Records from a data source:
= = =

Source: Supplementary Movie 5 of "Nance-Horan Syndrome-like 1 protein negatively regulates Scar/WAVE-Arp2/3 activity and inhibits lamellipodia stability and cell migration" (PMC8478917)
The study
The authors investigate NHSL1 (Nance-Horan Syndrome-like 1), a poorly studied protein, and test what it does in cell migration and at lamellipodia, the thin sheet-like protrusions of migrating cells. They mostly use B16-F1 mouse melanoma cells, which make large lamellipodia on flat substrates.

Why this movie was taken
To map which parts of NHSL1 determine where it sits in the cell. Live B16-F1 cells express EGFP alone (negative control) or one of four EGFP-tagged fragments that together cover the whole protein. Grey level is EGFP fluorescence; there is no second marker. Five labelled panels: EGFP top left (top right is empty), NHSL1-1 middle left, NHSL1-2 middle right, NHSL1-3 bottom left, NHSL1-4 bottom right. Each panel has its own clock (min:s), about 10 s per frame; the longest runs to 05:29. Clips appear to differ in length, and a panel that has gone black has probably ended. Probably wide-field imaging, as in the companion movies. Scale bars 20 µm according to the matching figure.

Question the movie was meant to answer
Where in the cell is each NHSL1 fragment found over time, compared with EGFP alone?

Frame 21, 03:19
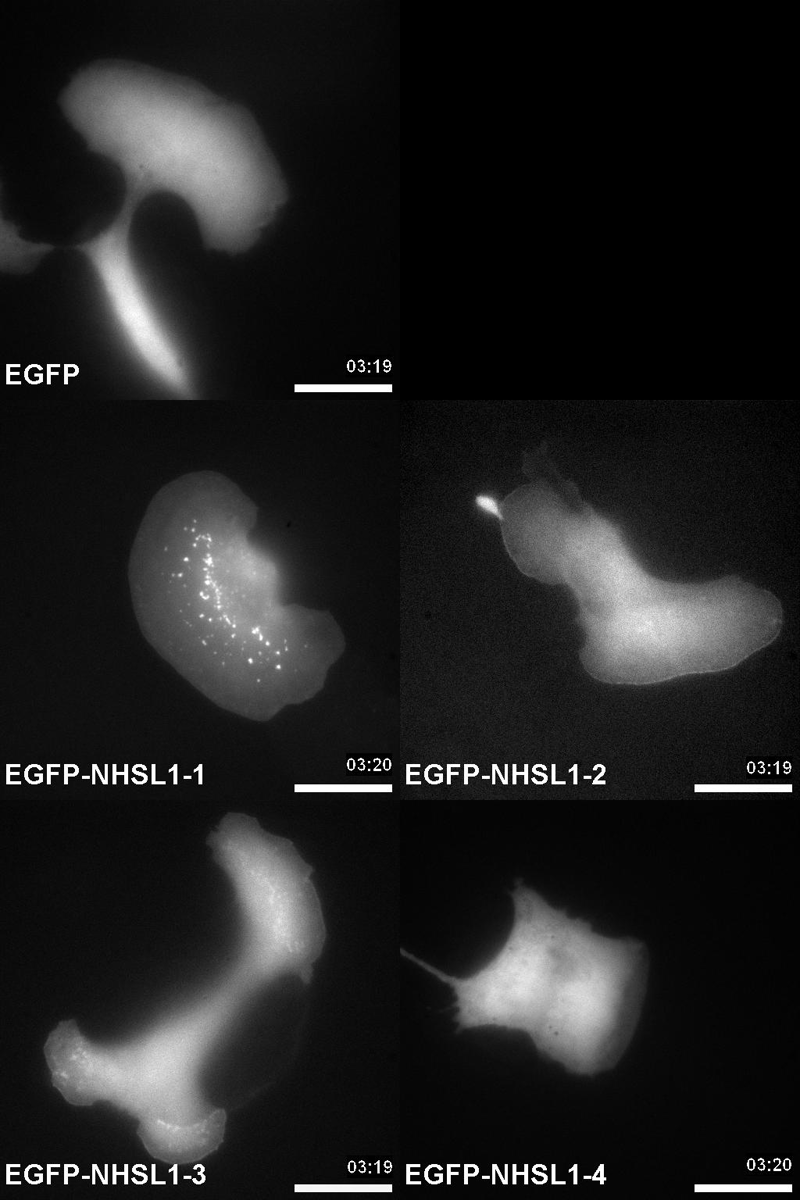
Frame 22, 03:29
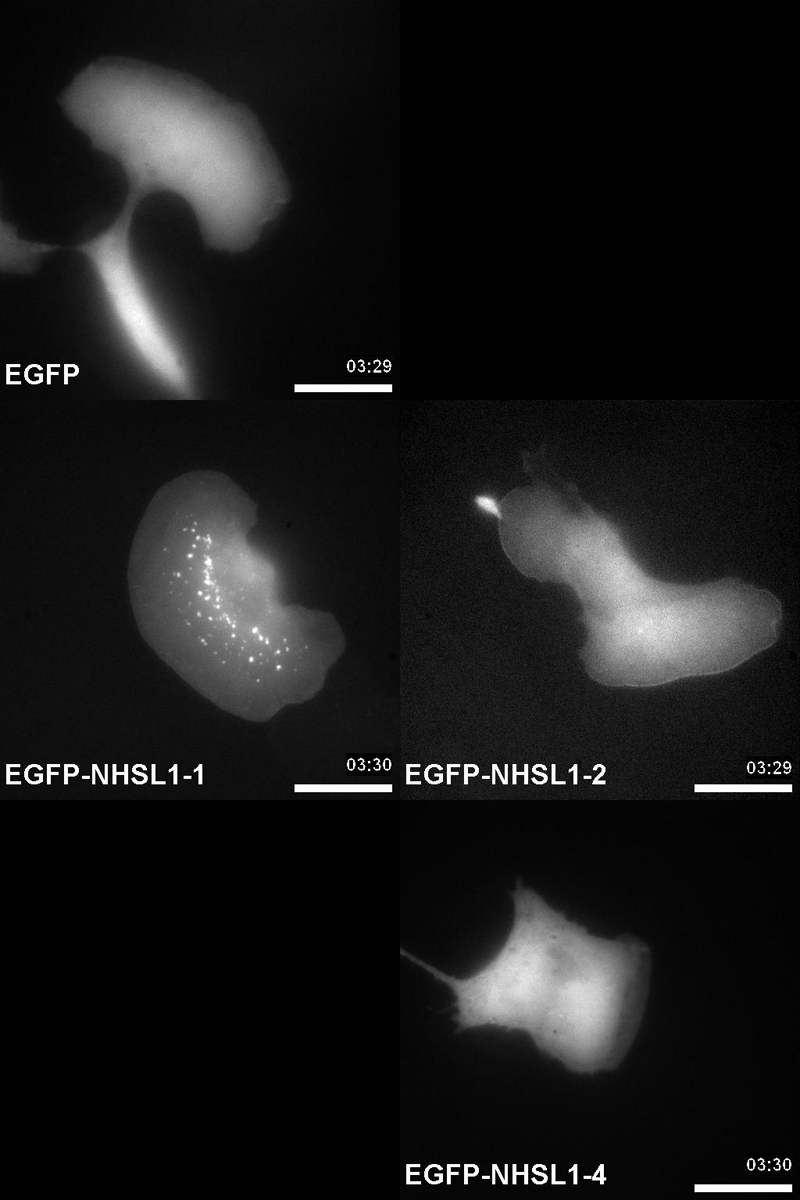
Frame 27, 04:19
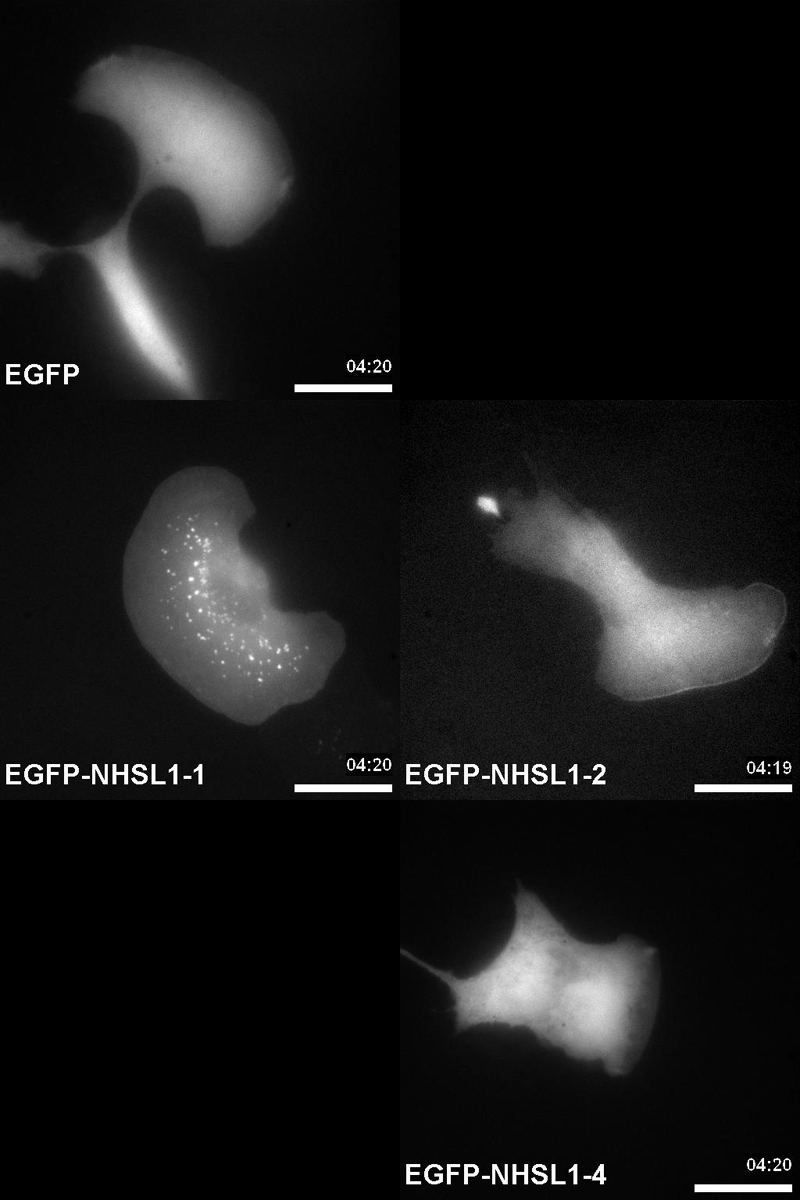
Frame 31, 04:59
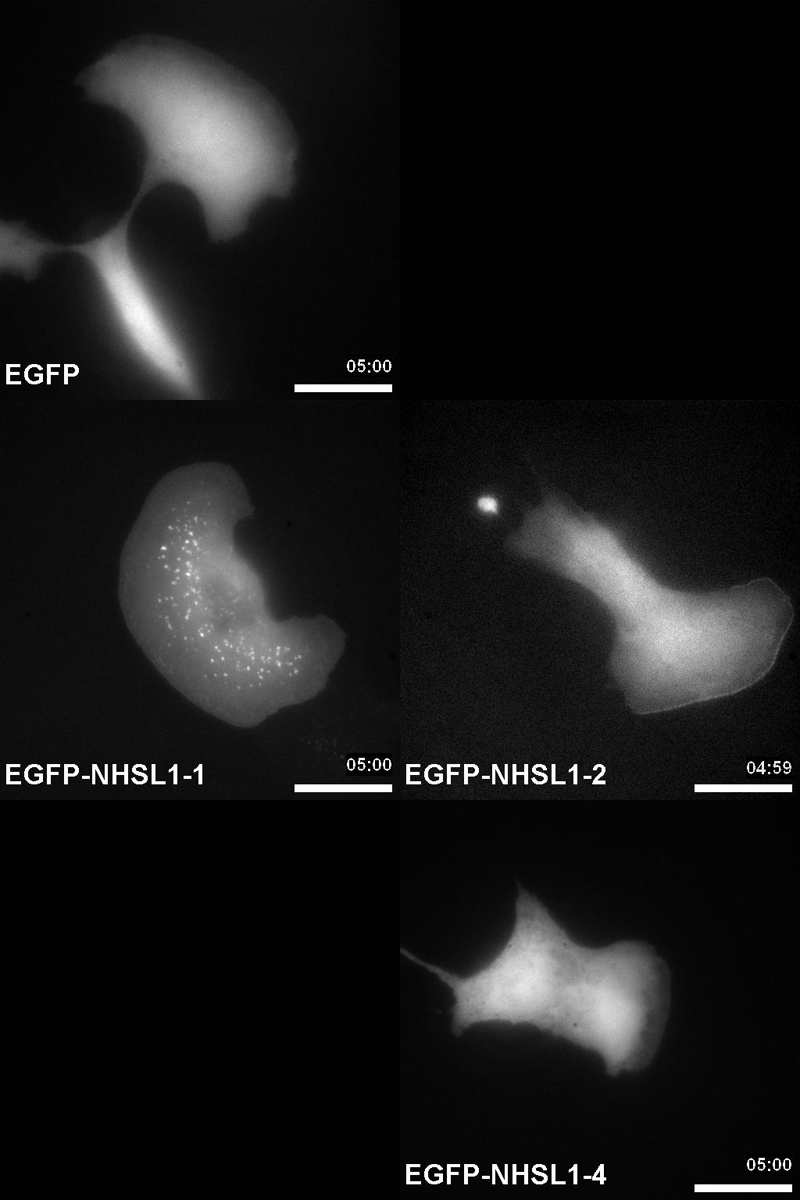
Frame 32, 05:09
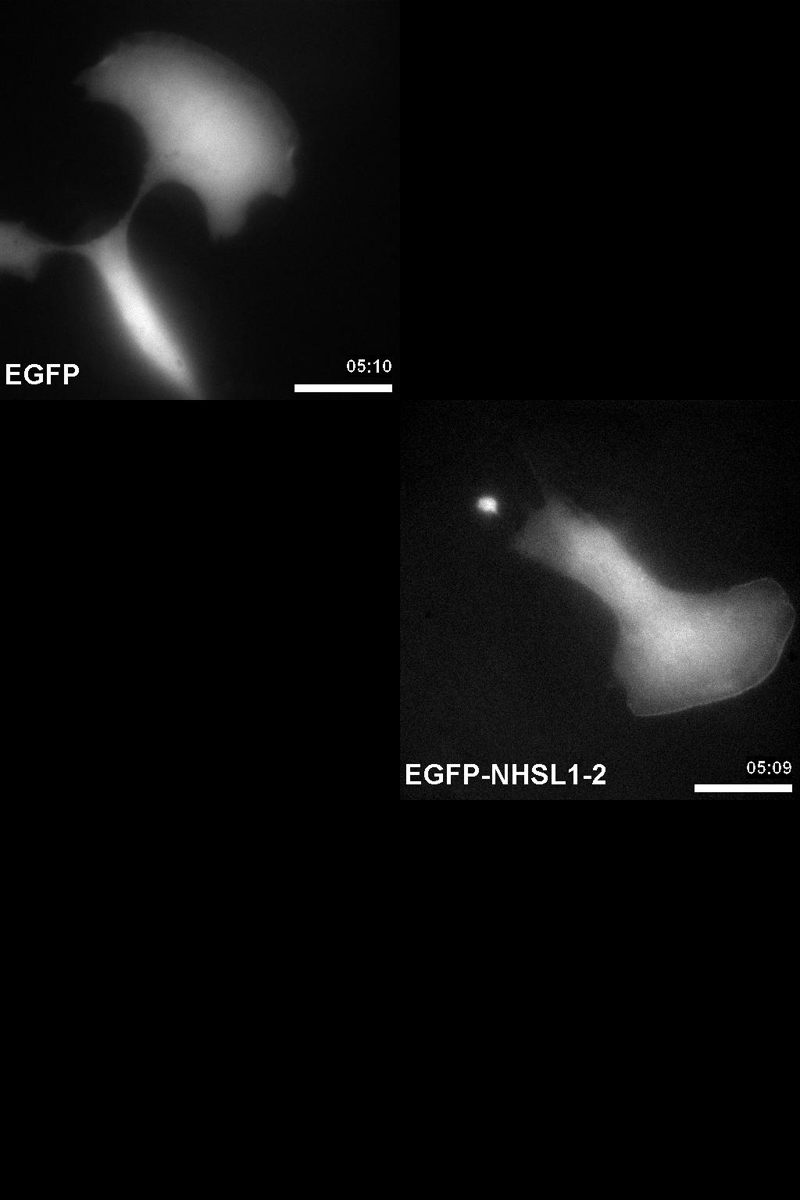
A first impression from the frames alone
NHSL1-2 leaves the edge before the margin retracts. Seen: the thin line fades at about 03:59-04:09, as the advance stalls and while the outline is still fairly smooth. The margin then turns ragged and draws in from about 04:19, while the opposite lobe of the same cell stays lined. Inference: the fragment follows the active state of the front (a Rac or Scar/WAVE-type state) and may predict collapse, rather than binding plasma membrane generally. Caveats: one event, 10 s sampling, and bleaching, thinning or defocus could hide a weak line. The lined opposite lobe argues against bleaching alone.

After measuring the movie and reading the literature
NHSL1 edge line fades around edge turnaround
In one mouse melanoma cell, the bright line that an NHSL1 fragment forms along one front weakens for about half a minute while that front still advances and is gone when it pulls back, but with one collapse, uneven repeats and no membrane marker it is unproven that the protein itself leaves first.

The proposal is that fragment 2 of NHSL1 leaves a cell front before that front retracts. The decisive test, fragment 2 imaged with a membrane or volume marker, does not exist in this paper. The nearest substitute, full-length NHSL1 with cytoplasmic mScarlet in Movie 2, gave a mixed answer.

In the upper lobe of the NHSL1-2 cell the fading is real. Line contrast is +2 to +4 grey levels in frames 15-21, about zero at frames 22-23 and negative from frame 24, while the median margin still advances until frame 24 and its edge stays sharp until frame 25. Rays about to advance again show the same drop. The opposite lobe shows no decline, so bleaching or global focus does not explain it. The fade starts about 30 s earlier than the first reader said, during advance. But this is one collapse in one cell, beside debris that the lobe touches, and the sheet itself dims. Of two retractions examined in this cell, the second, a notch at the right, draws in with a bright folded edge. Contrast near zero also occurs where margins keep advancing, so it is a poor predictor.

= = =

Requirement: Start at the line containing "Frame 22, 03:29" above and stop at the line containing "Frame 32, 05:09". Output those lines exactly, both included, but none of the pictures.

Result of this task:
Frame 22, 03:29
Frame 27, 04:19
Frame 31, 04:59
Frame 32, 05:09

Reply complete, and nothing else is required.